DATA TO USE:
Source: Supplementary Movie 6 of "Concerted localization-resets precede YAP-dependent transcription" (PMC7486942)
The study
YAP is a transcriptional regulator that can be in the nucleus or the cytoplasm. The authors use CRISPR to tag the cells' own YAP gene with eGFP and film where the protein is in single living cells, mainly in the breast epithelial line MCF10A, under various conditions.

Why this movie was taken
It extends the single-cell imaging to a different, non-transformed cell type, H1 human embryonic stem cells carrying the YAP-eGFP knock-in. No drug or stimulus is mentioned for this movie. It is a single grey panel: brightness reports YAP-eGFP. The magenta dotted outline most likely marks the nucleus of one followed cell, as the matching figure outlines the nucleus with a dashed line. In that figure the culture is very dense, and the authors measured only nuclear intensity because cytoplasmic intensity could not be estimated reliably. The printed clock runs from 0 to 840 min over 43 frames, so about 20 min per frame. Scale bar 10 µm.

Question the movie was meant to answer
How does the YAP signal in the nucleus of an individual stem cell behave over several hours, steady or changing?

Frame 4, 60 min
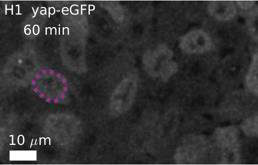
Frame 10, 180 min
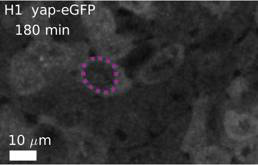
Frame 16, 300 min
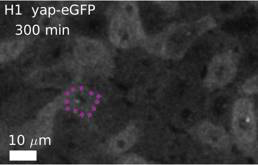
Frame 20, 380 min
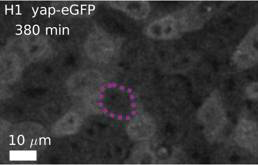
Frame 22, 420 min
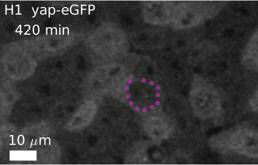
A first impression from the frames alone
Nuclear YAP in one unstimulated stem cell falls, refills, falls and refills over hours, then plateaus. Seen: the outlined nucleus starts among the YAP-containing nuclei and is a dark oval by 160-200 min, with a brighter cytoplasmic crescent beside it. It refills by 300 min, is dark again at 360-460 min, and climbs back by 560 min. The rest of the sheet stays flat or brightens slightly, so bleaching is unlikely. Known: YAP shuttles continuously, so nuclear level reports import against export as well as total protein. Inference: this cell switches between two import/export balances with no added trigger and no regular period. Either a noisy upstream input (Hippo, tension, a neighbour event) or a slow feedback could do this. The crescent in the first trough favours relocation over loss of protein; the second trough lacks a clear crescent and could include low total YAP.

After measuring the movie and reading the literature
Nuclear YAP fluctuates in one stem cell
In one untreated human stem cell the nuclear signal of the gene regulator YAP falls, returns, falls again and returns over about nine hours; the change is real in the movie, and it is the very trace the authors published.

What is missing comes first. The movie has no DNA channel, no z-stack, no whole-cell YAP and no inert nuclear fluorophore, so relocation of YAP cannot be proven here. The claim below concerns 1 outlined H1 cell and 2 dips.

The dips are real in the pixels. With the magenta dots masked, nuclear grey falls from 66 to about 40 by 160 min, returns to 59 at 300 min, falls to 43-48 at 360-420 min and is back at 60 by 560 min, then holds near 56-61 until a final-frame drop. The swing is 28 grey levels against about 2 of plateau scatter. Field brightness does not follow it and sharpness is constant, so bleaching and whole-field focus are excluded. Correcting for outline area leaves the pattern: 45, 26, 44, 22, 52 thousand.

Its meaning is less secure. In trough 1 the dark nucleus sits beside a bright crescent, as relocation would give. In trough 2 bright neighbours press on the outline, so no cytoplasm can be assigned. Outline area anticorrelates with brightness (r=-0.50). The outline also jumps up to 6.9 um between frames, with overlap of only 0.27 at frames 17-18, inside the second fall. The signal starts falling just before that jump and goes on falling after it, and the authors tracked on SiR-DNA and checked tracks by eye, so a swap is possible but not favoured. I put relocation at about 80% for trough 1 and 60% for trough 2. A switch between two import/export balances, and any cause, are untested.

Movie 3's outlined MCF10A cell, 1 of 1, also dips twice; Movie 4 was not measured. One unoutlined H1 neighbour dims by hand-placed discs, in 7 of 8 later frames.

This is the paper's own result. Figure 3g plots this cell with both troughs, the refill and the plateau; values I read by eye from it match my trace at r=0.96. Figure 3h shows many H1 nuclei doing likewise, and the text and file description say so. The legend concedes that cytoplasm could not be measured. Supplementary Figure 2 counts pulses in MCF10A only. The nearest other paper I opened, PMC10616176, reports sporadic 2.4-2.7 h YAP pulses in mouse stem cells with population counts.

So the observation is confirmed, the explanation is partly supported, and nothing new remains. Whether trough 2 includes loss of total YAP is open.

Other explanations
Probabilities are for the main cause of trough 2; trough 1 in brackets. 
1. Tracking swap to a dark neighbour: 15% (5%). For: steps up to 6.9 um, overlap 0.27 at frames 17-18 within the second fall; trough level 43-48 is near the sheet median 44-45. Against: the fall begins before and continues after that step; the authors tracked on SiR-DNA and checked by eye. 
2. Z-motion, overlap or nuclear shape: 10% (8%). For: area r=-0.50. Against: area-corrected signal still halves twice; the authors describe three-plane masks for N/C, though not explicitly for this H1 nuclear-only trace. 
3. Change in total YAP: 12% (5%). For: no assignable crescent in trough 2. Against: a crescent in trough 1. 
4. Mitosis at 260-300 min: 2% (1%). For: small outline, bright specks. Against: no rounding or daughters seen. 
5. Bleaching or display scaling: 1% (1%). Field flat or rising.

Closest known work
Nearest: PMC7486942 (source, opened): the identical cell and trace. Nothing is left as new. 
PMC10616176 (opened, passages): endogenous SNAP-YAP in mouse ES cells shows sporadic nuclear YAP pulses of 2.4-2.7 h, about 1.5-fold, in 11% of naive and 36-51% of differentiating cells; not claimed to be oscillatory. Same: spontaneous hour-scale pulses in stem cells. Differs: mouse, differentiation, population counts, non-dynamic GFP control. 
PMC8767199 (opened, passages): mitotic reset of YAP in mouse embryos; its reference list gives Manning 2018 on Yorkie fluctuations, which I did not open. 
PMC6035388 (search abstract only): YAP1 localization changes with shape in migrating fibroblasts.

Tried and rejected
Bleaching, drift and defocus: rejected. Changing outline area as the source of the dips: rejected by background-subtracted area x mean. Division at the mid-peak: no daughters seen. 'The outline moves smoothly', which I first wrote from the crops: withdrawn after measuring the steps, so a track swap stays possible. Crescent in trough 2: inconclusive. Neighbour discs as a steady control: inconclusive, hand placement too noisy. Search for fly Yorkie fluctuations did not return the paper.

WORK TO BE COMPLETED:
How many of the lines above contain the word "single"? Only the number should be given.

RESPONSE TO THIS TASK:
2